屋子里陷入了长久的死寂。只有宋晚秋压抑的抽泣声,和三个汉子粗重的呼吸声。
一段尘封了两年的血泪史,在这个寒冷的初春夜里,终于被补上了最关键的一块拼图。沈烈第一次知道,他那个铁骨铮铮的大哥,在最后突围的那段路上,身边竟然还跟着一个手无寸铁的战时女医护。
但是。
作为老兵,作为情报军官。即便情感上已经完全相信了,但理智却告诉他们,还差最后一样东西。

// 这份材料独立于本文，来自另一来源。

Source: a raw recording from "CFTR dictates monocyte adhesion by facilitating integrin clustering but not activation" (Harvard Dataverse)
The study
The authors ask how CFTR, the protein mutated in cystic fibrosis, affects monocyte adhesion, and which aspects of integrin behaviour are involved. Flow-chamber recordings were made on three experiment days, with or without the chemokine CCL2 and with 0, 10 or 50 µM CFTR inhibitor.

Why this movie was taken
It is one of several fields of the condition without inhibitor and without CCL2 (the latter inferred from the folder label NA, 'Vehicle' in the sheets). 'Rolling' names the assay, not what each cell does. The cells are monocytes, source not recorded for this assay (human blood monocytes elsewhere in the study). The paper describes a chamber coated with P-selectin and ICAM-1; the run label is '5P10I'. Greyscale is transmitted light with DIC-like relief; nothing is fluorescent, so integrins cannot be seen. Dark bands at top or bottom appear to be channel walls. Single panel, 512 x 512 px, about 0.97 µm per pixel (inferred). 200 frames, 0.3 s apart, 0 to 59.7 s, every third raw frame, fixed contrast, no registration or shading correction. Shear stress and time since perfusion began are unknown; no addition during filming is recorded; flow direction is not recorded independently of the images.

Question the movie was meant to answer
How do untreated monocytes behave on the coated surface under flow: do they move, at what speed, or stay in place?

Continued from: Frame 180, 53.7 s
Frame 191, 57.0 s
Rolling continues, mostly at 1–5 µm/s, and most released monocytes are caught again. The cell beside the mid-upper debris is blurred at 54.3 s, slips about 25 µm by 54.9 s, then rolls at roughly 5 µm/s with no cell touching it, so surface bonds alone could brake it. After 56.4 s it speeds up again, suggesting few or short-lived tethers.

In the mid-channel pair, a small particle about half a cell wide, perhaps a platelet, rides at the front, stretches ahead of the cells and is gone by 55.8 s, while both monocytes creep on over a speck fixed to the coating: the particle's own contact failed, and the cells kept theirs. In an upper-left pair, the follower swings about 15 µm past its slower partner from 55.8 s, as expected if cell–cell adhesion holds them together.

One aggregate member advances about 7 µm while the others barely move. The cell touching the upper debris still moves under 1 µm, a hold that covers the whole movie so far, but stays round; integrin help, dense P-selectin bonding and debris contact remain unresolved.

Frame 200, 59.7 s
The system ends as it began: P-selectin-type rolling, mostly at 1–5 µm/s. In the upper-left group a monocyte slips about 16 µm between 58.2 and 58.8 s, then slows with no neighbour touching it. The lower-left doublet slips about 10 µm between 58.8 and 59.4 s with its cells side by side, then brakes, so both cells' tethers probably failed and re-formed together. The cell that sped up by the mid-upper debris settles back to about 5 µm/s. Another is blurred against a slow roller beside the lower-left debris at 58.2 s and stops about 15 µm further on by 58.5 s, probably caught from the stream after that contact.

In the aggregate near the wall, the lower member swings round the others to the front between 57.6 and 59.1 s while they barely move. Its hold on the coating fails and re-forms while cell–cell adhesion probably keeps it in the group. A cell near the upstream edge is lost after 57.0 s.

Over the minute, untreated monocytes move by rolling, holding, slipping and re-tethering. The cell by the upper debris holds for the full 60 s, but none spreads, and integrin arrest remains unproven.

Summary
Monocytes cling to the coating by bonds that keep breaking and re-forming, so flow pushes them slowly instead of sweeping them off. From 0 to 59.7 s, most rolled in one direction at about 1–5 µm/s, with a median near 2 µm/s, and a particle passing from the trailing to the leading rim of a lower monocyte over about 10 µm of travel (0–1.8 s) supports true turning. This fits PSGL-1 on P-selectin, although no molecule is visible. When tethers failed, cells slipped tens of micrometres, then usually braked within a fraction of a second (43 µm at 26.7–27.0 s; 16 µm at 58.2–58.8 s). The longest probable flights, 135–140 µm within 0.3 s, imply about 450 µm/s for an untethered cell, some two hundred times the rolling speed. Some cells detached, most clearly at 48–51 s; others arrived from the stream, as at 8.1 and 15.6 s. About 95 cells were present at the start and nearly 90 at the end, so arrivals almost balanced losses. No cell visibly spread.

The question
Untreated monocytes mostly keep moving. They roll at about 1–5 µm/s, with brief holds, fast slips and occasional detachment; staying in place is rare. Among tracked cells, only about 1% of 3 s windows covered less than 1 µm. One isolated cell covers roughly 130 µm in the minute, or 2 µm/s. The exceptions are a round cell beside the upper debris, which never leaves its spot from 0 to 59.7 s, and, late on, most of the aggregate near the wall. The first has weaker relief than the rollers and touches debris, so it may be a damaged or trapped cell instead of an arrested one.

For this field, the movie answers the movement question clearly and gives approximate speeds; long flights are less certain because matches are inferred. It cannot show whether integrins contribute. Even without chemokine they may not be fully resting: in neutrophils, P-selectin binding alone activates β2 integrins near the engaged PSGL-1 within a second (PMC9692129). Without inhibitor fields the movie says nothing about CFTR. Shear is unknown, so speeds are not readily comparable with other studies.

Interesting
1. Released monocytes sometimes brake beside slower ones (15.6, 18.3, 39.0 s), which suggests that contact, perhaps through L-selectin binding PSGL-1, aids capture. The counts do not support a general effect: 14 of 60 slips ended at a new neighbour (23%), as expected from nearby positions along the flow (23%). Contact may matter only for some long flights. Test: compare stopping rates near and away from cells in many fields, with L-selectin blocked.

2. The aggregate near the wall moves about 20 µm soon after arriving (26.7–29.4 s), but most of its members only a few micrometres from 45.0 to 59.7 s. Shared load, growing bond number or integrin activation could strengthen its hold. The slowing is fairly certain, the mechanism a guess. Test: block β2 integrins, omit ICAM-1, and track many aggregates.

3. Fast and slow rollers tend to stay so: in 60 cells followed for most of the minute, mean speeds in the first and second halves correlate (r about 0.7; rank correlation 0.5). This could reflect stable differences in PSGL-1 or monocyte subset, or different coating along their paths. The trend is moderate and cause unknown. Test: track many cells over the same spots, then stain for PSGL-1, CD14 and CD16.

王连长曾经托张铁石给沈烈带过一句话。那句话,沈烈到现在都记得清清楚楚——认这道疤错不了。
此时,王连长擦干了眼泪,深深地吸了一口气。
他走到宋晚秋的面前,突然立正,敬了一个极其标准的军礼。
嫂子。
王连长放下手,目光灼灼地看着她。
您刚才说的那些,全都没错。连副营长的衣服和枪都对得上。
但是,当年那场突围,场面太乱。任何一个在旁边路过的人,或者暗中盯着咱们的汉奸,都有可能看到这些外在的细节。
王连长的声音在颤抖,但他必须问出这最后一句话。
十二号那天夜里,过江之前。沈副营长说,天太黑,人太乱,队伍随时会打散。
为了防止大家在夜里走散后被敌人冒充,也为了让活下来的兄弟以后能互相认亲。沈副营长,用刺刀,给我们所有准备过江的弟兄,在身上留了一个自己人的暗记。
王连长死死地盯着宋晚秋。
嫂子。如果您当时真的在副营长身边。您,有没有这个暗记?
气氛,在这一刻瞬间凝固到了冰点!
张铁石连大气都不敢喘。
沈烈更是死死地咬着牙,一双眼睛紧紧地锁定在宋晚秋的身上。
这是当年生离死别时,定下的生死契约!这是一道除了那八十二个活人,没有任何外人知道的绝密印记!
宋晚秋没有说话。
她停止了抽泣。
她缓缓地,站起了身。
在三双通红的眼睛的注视下,宋晚秋伸出了左手。她用右手捏住左边棉袄的袖口,一点,一点地,将袖子向上卷了起来。
一直卷到了小臂的上方。
然后,她将左手的手腕内侧,翻转过来,借着桌上那盏昏黄的煤油灯的光亮,平伸到了沈烈、王连长和张铁石的面前。
在那白皙、纤细,却布满了生活操劳痕迹的手腕内侧。
赫然印着一道浅浅的、却无比清晰的,月牙形的旧疤!
在看到那道月牙形伤疤的瞬间,王连长和张铁石双腿一软,竟然同时红着眼眶,单膝跪倒在了地上!
嫂子!
张铁石这个铁打的汉子,像个受了委屈的孩子一样嚎啕大哭起来,认这道疤错不了!是咱们的人!是咱们特务营的人啊!
而此时的沈烈。
他看着那道月牙形的旧疤,脑子里就像是刮起了一场十二级的飓风!
无数个画面在他的脑海里疯狂地闪回。
就在几天前,城东门外。
宋晚秋初到黄陂县,在城东门外下了马车,和宋晚晴抱头痛哭。当时,沈烈就站在几步开外。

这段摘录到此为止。